A Jordanian officer shot dead two US government security contractors, a South African trainer and a Jordanian translator at a US-funded police training facility near Amman yesterday before being killed in a shootout, authorities said yesterday.

US President Barack Obama said he was treating the attack at the King Abdullah Training Centre – in which four Jordanians and one Lebanese citizen were wounded – very seriously and a full investigation was under way.

The gunman was a police captain, a senior Jordanian official said. There was no immediate word on the attacker’s background or motive. But Jordan is a staunch US ally in the Washington-led campaign against Islamic State militants who hold large areas of neighbouring Syria and Iraq, a position Jordanian officials say leaves the kingdom vulnerable to jihadist attacks.

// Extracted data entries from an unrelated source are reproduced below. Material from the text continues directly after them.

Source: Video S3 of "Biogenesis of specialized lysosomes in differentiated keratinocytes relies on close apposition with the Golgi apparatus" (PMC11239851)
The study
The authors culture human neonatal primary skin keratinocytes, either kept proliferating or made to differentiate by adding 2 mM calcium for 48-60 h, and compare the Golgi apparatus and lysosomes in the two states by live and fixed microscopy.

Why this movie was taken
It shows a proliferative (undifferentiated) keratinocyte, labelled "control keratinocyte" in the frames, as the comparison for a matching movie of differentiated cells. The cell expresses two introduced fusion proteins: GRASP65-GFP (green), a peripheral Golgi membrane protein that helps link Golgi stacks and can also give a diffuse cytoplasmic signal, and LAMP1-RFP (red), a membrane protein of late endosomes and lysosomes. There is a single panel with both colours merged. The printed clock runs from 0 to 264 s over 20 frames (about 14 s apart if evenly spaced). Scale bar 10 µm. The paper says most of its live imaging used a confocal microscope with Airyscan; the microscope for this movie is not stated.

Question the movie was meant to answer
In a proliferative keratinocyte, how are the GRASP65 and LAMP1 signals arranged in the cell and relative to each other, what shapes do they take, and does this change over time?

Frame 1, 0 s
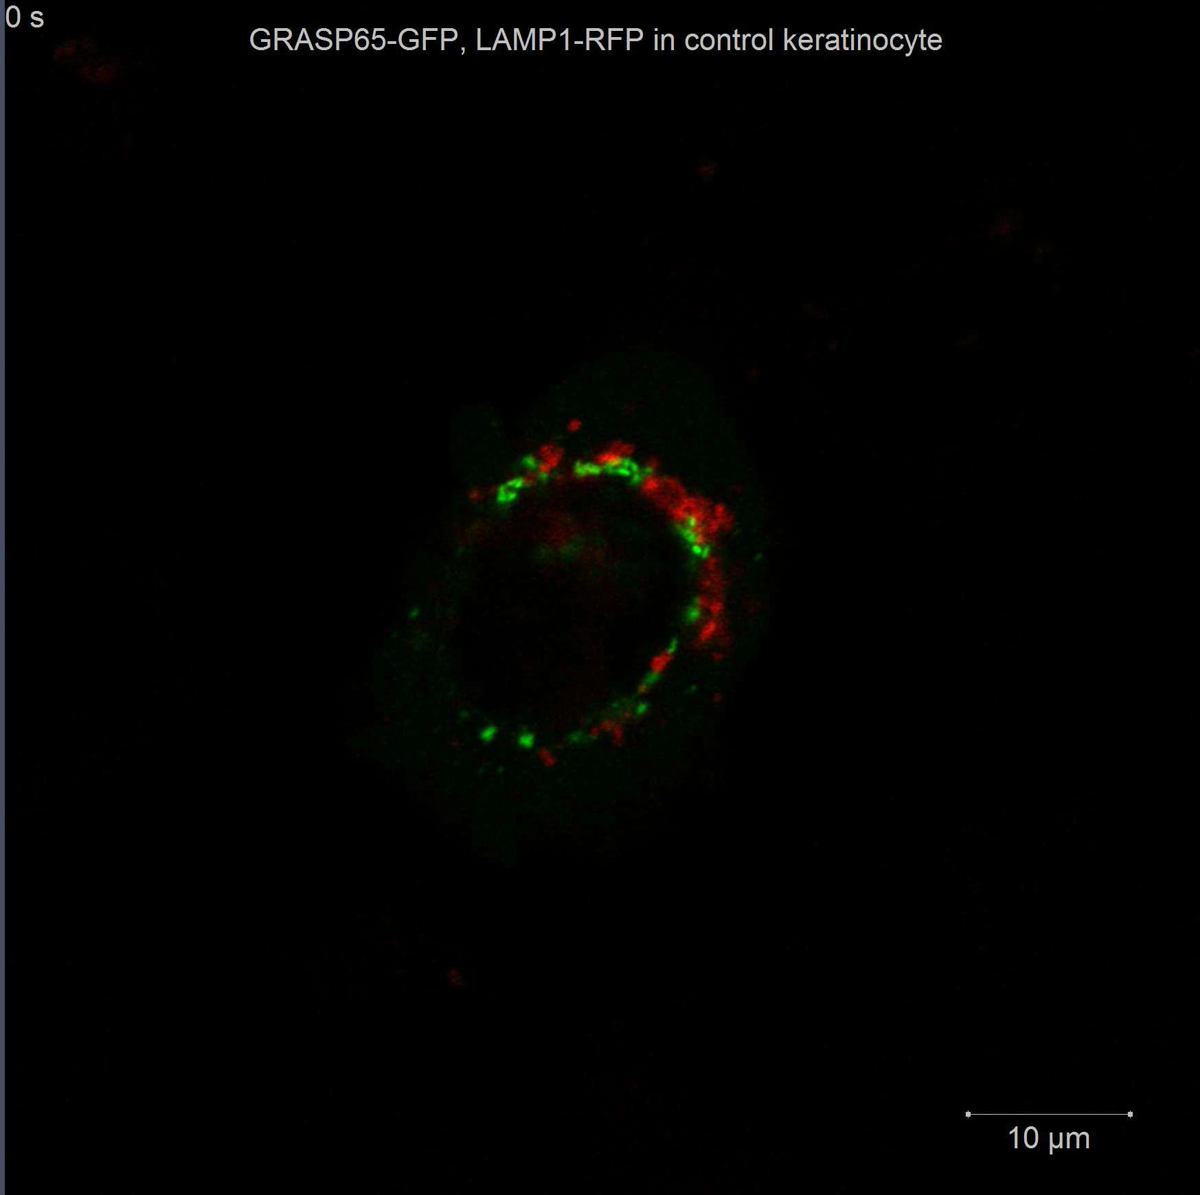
This proliferative keratinocyte keeps its Golgi and its lysosomes packed together around the nucleus, as neighbouring but largely separate compartments. GRASP65 sits on the cytoplasmic face of Golgi cisternae, where it helps link stacks into a ribbon. LAMP1 marks the late endosomes and lysosomes, which receive newly made enzymes and membrane proteins from the Golgi. In many animal cells, microtubules and dynein gather both organelles near the centrosome. The movie asks how the two are arranged before calcium-induced differentiation, and whether that arrangement holds over minutes.

Here the Golgi follows the edge of the unlabelled oval nucleus (about 15 µm across) as short, curved ribbon pieces, some looped, with separate spots along part of the rim. The pieces probably belong to one ribbon that winds in and out of this optical section, though truly separate stacks would look the same. LAMP1 organelles crowd into irregular clumps, mostly just outside the Golgi pieces or in the gaps between them; the two signals abut but overlap little. Both are sparse along one flank of the nucleus, so the system is polarized. Faint diffuse GRASP65 fills the cytoplasm, probably a non-Golgi pool, and weak blurred signal over the nucleus probably comes from organelles above or below it.

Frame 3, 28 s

The US Embassy in Amman said two American civilian security contractors and a South African contractor were shot to death, and the slain Jordanian was a translator according to the Jordanian government.

Jordanian government spokes-man Mohammad Momani denied an assertion by three US government sources later yesterday that eight people were killed in the incident, reiterating that five had died including the gunman. One of the wounded was in critical condition, he said. A US official said the two Americans were working for the US.State Department’s International Narcotics and Law Enforcement Affairs Bureau training Palestinian security forces.

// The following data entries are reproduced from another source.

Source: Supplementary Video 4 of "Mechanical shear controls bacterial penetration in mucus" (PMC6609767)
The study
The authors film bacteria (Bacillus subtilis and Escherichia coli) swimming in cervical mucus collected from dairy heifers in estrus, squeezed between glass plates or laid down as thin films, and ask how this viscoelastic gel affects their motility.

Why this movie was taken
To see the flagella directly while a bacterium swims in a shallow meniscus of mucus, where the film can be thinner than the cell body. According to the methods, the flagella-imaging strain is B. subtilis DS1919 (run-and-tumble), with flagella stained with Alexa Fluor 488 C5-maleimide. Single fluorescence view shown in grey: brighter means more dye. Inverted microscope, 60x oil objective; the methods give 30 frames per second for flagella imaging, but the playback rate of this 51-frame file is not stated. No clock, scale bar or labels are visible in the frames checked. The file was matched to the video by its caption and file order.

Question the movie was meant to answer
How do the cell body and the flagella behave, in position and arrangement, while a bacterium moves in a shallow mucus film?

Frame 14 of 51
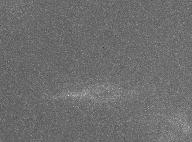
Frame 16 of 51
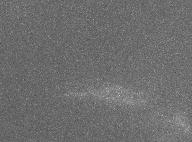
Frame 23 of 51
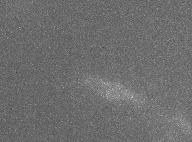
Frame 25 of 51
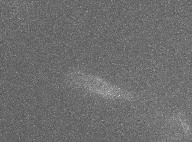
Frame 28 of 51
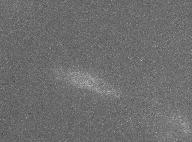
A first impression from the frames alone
A run-and-tumble bacterium backs out without turning its body, and the tapered end of its dye signal changes sides. Seen: the dye signal runs with a narrow streak behind a broader front (clear to frame 18), stops around frames 19-21, then moves back with its former rear leading. The long axis never swings round, and by frames 23-28 the narrow end faces the stationary object. Known: free-swimming peritrichous cells usually tumble and pick a new heading with the bundle again behind, while jammed E. coli can back out when the bundle moves to the other side of the body. Inference: confinement in the mucus film blocks body rotation, so the filaments swap ends instead and the tumble becomes a reversal. This is the most informative event in the movie, but it is one event and body and filaments are not separated.

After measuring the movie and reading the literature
Bacterium backs out of thin mucus unturned
One bacterium (1 of 1 filmed with dyed flagella) stalls in a thin mucus film and backs out without swinging end for end, its dyed tail fades from the old rear, and a full new tail on the new rear is not seen here, although the authors already report that tail swap for this movie.

What this movie cannot show comes first. Body and flagella share one dye, so no test here separates them. The one test available for a new bundle, extra dye far out on the new rear, came out against it: 399 before and 429 after.

A swimming bacterium normally pushes itself with a trailing bundle. To go back the way it came, the body must turn round or the bundle must change ends. The first reader saw a change of ends, and proposed that confinement turns a tumble into a reversal.

In the single cell filmed (1 of 1), the reversal is real. It slows from 6-9 px per frame to almost none at frame 20 and leaves with its former rear leading. The dye axis tilts by 25-30 degrees in all but never swings end for end in the image plane. The left end is narrower in 10 of 10 frames before the stall and the right end in 15 of 15 after, by about half as much. The sign change survives 18 analysis settings on average. The old streak fades over frames 19-22.

Three measurements are less tidy. No new streak is gained. The bright core also shortens, from about 51 to 38 px, and recovers only to about 44, so brief tilting out of plane is not excluded. The cell leaves along a diverging line and is not faster, unlike the paper's tunnel-following cells, though the paper allows such cases.

In Video 3, where only bodies are visible, 9 of 10 detected reversals, in 8 cells, ended with less than 30 degrees of net axis change, with wobbles of 8-45 degrees on the way. The tenth pivots beside a speck. The detector may miss wide U-turns, so this is repetition, not a rate.

The finding is not new. The abstract, the movie caption and Fig. S1, which matches frames 18-20 by eye, state that the stopped cell's bundle bends and reorganizes on the other side. Fig. 8B shows the swap with a clear new streak, apparently in another recording. The proposed tumble is untested. The authors see reversals consistently in smooth swimmers, and jammed E. coli without motor switching roll their filaments from tail to head (PMC7326100). Wild-type E. coli stuck to a surface also back off without reorienting (PMC7522084).

So: an ordinary, already published event, seen once, with the reversal firm and the complete bundle swap inferred.

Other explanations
1) First reader's trigger, a tumble made into a reversal by confinement: untested. For: DS1919 tumbles. Against it as a requirement: authors report reversal consistently in smooth swimmers; delta-cheY E. coli also do it. About 25% as trigger of this event (compatible with the tail swap).
2) Bundle stays on the old end, wrapped or pulling: for, no gain of signal on the new rear; against, the old streak disappears and the blunter end leads in 15 of 15 frames. About 12%.
3) Out-of-plane end-over-end flip: for, half-maximum length briefly drops to 38 px and recovers to about 44; against, only a modest drop, and the signal stays elongated in every frame. About 8%. My earlier statement that tail loss fully explains the shortening was too strong.
4) Focus or background makes the taper change: for, dim cell, effect halves; against, sign stable over 18 settings and 15 frames. About 5%; cannot explain the reversal.

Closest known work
PMC6609767 (source, opened): same movie, same event, same tail swap; differs from the first reader only in the trigger (buckling on stopping, not a tumble). PMC7326100 (opened): stained filaments of jammed delta-cheY E. coli roll from tail to head and rebundle with little body rotation; differs in species and agar swarm. PMC7522084 (opened): wild-type E. coli W3110 stuck to a surface escape by 180 deg reversals without body reorientation, with filaments turning curly and pushing from the opposite side as described by Turner et al. (not opened). Nothing is left as new.

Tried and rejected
First segmentation clipped the cell at x=150, redone. First Video 3 tracker counted sign changes of speed along a continuous axis, which cannot count U-turns and so favours no-turn events; its 7 of 10 is withdrawn, and its 149 deg 'turn', in a crowded spot, is not a valid positive control. Replaced by a heading-based detector. The earlier suggestion that glow hides a gain on the right is withdrawn: frames 9-13 are far from the glow and give the same value. The earlier description of Fig. 8B as a view of this event is withdrawn. Late left-tail values (frames 32-37) are negative from background residue and unused. Literature searches gave nothing closer.

Mr Obama told reporters at the White House: “The fact that someone dressed in military uniform carried out an attack at a training facility in Jordan..., we take this very seriously, and we’ll be working closely with the Jordanians to determine exactly what happened.”

Security sources said several earlier militant plots to attack the King Abdullah training centre had been foiled. Mr Momani, the government spokesman, said the attacker was shot dead by Jordanian security forces inside the training centre. He did not commit suicide as security sources had earlier reported.

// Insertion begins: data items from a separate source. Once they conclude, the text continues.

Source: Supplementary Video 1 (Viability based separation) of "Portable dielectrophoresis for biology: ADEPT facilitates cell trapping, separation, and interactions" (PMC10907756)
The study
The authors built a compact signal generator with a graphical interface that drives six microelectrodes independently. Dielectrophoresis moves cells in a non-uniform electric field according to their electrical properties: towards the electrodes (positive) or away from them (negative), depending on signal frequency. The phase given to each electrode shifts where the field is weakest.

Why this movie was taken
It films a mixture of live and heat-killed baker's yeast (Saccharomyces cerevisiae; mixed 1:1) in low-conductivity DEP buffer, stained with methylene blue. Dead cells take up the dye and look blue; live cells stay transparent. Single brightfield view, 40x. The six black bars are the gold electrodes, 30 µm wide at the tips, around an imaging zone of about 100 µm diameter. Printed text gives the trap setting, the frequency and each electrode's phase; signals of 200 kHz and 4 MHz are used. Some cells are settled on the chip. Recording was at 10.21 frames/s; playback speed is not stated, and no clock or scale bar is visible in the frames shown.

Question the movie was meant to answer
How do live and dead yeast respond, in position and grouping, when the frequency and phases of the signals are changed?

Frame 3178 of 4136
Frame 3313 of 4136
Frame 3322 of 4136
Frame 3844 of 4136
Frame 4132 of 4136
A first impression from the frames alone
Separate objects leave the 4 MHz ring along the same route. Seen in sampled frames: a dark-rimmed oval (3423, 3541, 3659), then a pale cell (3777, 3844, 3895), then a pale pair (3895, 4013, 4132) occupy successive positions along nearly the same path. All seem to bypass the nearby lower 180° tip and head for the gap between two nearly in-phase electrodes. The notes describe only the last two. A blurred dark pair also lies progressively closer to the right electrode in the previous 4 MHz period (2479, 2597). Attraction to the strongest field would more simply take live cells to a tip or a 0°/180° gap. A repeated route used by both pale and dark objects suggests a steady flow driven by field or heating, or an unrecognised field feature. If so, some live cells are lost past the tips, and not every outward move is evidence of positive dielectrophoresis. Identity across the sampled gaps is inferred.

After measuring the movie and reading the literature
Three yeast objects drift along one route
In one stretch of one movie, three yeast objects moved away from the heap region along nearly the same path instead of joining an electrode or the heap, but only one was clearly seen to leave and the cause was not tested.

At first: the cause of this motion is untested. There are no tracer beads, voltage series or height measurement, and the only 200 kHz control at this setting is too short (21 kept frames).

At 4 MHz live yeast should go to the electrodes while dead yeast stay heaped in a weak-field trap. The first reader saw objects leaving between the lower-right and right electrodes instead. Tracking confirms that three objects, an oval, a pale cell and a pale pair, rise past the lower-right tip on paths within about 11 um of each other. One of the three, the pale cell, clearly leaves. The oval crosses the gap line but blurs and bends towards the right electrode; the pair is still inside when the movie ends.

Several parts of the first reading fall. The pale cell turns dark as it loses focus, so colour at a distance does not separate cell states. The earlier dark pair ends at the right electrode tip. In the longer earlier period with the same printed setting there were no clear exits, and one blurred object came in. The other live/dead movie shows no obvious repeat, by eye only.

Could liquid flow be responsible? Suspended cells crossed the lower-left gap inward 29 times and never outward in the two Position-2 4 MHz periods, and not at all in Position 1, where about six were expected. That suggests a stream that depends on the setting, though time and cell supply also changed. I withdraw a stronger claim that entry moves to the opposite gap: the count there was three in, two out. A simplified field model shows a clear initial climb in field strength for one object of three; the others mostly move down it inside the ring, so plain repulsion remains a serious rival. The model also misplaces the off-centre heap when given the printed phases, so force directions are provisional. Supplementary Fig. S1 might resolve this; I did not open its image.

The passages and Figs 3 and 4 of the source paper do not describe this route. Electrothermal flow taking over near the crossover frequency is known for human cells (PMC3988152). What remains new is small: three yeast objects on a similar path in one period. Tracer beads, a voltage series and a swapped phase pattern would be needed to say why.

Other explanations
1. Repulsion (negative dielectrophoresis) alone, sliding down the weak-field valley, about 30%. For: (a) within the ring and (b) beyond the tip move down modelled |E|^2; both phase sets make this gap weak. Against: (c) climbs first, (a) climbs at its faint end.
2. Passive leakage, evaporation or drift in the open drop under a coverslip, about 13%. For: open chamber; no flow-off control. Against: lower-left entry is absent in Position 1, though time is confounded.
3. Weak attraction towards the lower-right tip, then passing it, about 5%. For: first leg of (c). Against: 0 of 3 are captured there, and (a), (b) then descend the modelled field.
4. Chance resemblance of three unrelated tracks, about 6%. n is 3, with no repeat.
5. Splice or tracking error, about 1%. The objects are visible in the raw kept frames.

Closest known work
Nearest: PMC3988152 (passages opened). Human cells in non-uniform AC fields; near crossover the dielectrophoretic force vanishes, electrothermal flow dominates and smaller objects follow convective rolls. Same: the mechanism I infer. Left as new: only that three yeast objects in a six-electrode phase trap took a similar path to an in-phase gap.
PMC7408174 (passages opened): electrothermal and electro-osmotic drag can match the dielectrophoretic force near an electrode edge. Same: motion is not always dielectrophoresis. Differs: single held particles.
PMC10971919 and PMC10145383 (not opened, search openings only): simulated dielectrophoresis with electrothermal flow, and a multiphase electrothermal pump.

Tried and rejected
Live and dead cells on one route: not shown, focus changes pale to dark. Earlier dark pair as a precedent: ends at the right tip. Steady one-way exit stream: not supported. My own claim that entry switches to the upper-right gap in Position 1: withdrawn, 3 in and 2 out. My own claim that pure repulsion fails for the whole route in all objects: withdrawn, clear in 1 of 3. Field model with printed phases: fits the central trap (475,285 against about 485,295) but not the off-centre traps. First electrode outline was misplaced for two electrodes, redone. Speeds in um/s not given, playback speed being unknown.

The training facility was set up on the outskirts of the capital Amman after the 2003 US invasion of Iraq to help rebuild the shattered country’s security forces and to train Palestinian Authority police officers.

Jordan hosts several hundred US contractors who are part of a military programme to bolster its defences, including the stationing of F16 fighter jets that use Jordanian airfields to hit Islamic State positions in neighbouring Syria.

But Jordan’s role in the war against Islamic State has raised disquiet among some Jordanians about instability at their borders. They fear that Amman’s enhanced role in the campaign might provoke Islamist bloodshed in their country.

Jordanian authorities have since tightened security around sensitive government districts, increased surveillance of radical Islamists and jailed dozens on suspicion of plotting attacks on Israelis, Americans and other Westerners.

King Abdullah believes fervently that ultra hardline jihadists pose an existential threat to the kingdom.